[Data for processing — start]

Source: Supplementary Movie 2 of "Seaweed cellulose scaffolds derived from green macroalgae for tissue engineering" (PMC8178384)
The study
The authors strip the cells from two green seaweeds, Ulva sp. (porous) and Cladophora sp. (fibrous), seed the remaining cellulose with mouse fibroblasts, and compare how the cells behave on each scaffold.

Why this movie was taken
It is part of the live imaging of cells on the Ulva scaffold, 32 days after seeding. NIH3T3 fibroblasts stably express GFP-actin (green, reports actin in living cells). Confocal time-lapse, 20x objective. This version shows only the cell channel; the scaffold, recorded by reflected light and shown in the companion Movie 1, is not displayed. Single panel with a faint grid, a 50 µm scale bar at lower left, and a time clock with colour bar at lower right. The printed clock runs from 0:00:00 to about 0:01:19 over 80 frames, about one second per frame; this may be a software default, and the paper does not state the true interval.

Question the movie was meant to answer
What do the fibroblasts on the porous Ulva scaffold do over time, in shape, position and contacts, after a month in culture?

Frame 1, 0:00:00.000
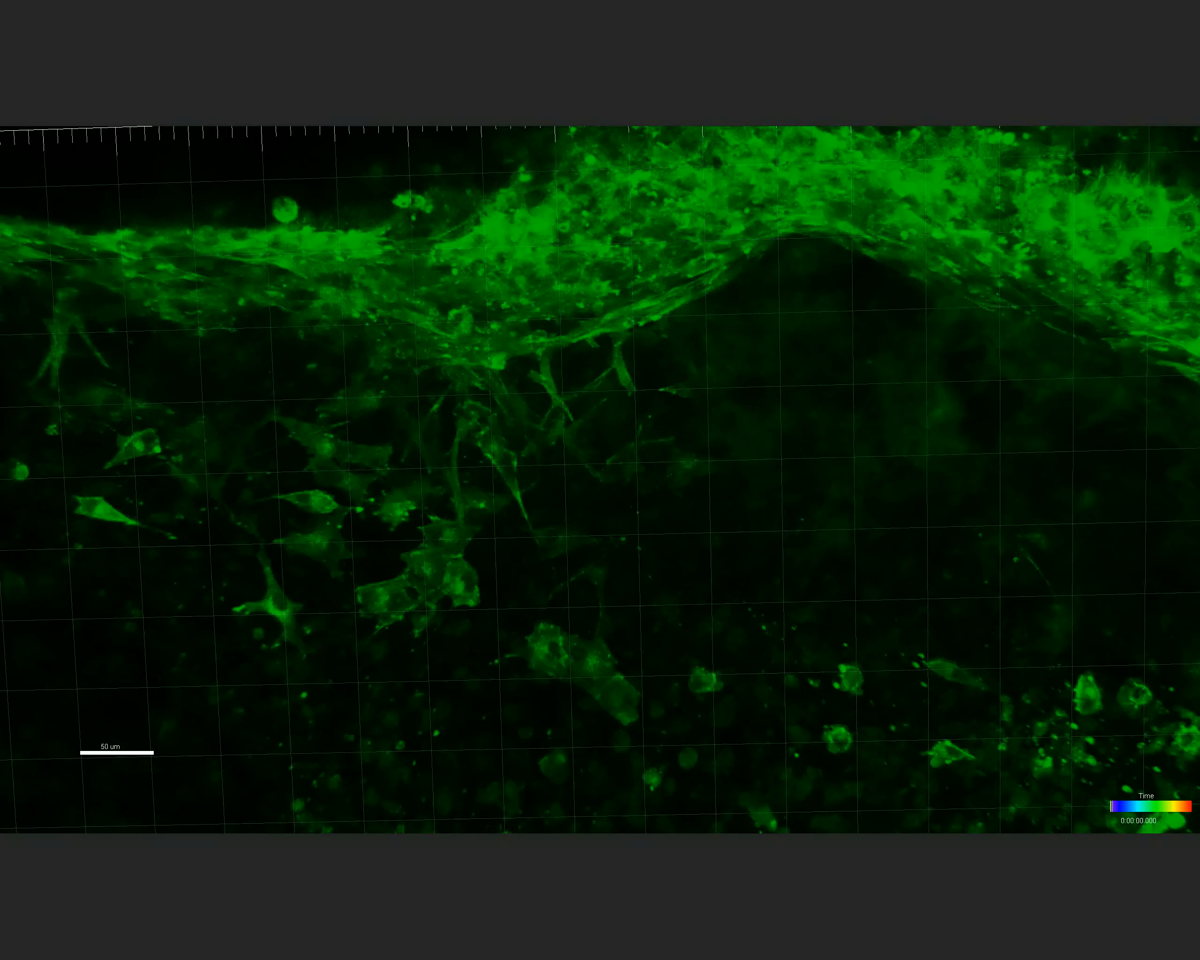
After a month on decellularised Ulva, the fibroblasts have built a crowded, tissue-like band, while individual cells occupy the sparser ground beside it. NIH3T3 cells move by polymerising actin into protrusions at the front, gripping the substrate through integrins, and pulling the rear forward with actomyosin. Bare cellulose offers integrins no natural ligand, so these cells probably hold on through adsorbed serum proteins and matrix they secreted themselves. GFP-actin reports where actin is concentrated, and the movie asks whether cells this long in culture still change shape, move and remake contacts.

In the band, cells overlap so closely that most outlines merge, and long actin-rich strands run parallel to its smooth, curved margin. Such alignment is typical of fibroblasts under shared tension, although a scaffold edge, not displayed here, could also guide it. Slender cells project from the margin into the sparse zone, where others are spindle-shaped with long tails, branched, or spread in small contacting groups; these shapes imply adhesion and polarity. Farther from the band, several cells are compact or rounded among small actin-positive fragments: they may be poorly attached, dividing or dying. A single frame cannot show whether the projecting cells are leaving the band, joining it or simply anchored there.

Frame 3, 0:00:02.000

[Data for processing — finish]

§ What is being asked
Write out each line again, exactly as it appears above, except for any picture.

§ Expected output
Source: Supplementary Movie 2 of "Seaweed cellulose scaffolds derived from green macroalgae for tissue engineering" (PMC8178384)
The study
The authors strip the cells from two green seaweeds, Ulva sp. (porous) and Cladophora sp. (fibrous), seed the remaining cellulose with mouse fibroblasts, and compare how the cells behave on each scaffold.

Why this movie was taken
It is part of the live imaging of cells on the Ulva scaffold, 32 days after seeding. NIH3T3 fibroblasts stably express GFP-actin (green, reports actin in living cells). Confocal time-lapse, 20x objective. This version shows only the cell channel; the scaffold, recorded by reflected light and shown in the companion Movie 1, is not displayed. Single panel with a faint grid, a 50 µm scale bar at lower left, and a time clock with colour bar at lower right. The printed clock runs from 0:00:00 to about 0:01:19 over 80 frames, about one second per frame; this may be a software default, and the paper does not state the true interval.

Question the movie was meant to answer
What do the fibroblasts on the porous Ulva scaffold do over time, in shape, position and contacts, after a month in culture?

Frame 1, 0:00:00.000
After a month on decellularised Ulva, the fibroblasts have built a crowded, tissue-like band, while individual cells occupy the sparser ground beside it. NIH3T3 cells move by polymerising actin into protrusions at the front, gripping the substrate through integrins, and pulling the rear forward with actomyosin. Bare cellulose offers integrins no natural ligand, so these cells probably hold on through adsorbed serum proteins and matrix they secreted themselves. GFP-actin reports where actin is concentrated, and the movie asks whether cells this long in culture still change shape, move and remake contacts.

In the band, cells overlap so closely that most outlines merge, and long actin-rich strands run parallel to its smooth, curved margin. Such alignment is typical of fibroblasts under shared tension, although a scaffold edge, not displayed here, could also guide it. Slender cells project from the margin into the sparse zone, where others are spindle-shaped with long tails, branched, or spread in small contacting groups; these shapes imply adhesion and polarity. Farther from the band, several cells are compact or rounded among small actin-positive fragments: they may be poorly attached, dividing or dying. A single frame cannot show whether the projecting cells are leaving the band, joining it or simply anchored there.

Frame 3, 0:00:02.000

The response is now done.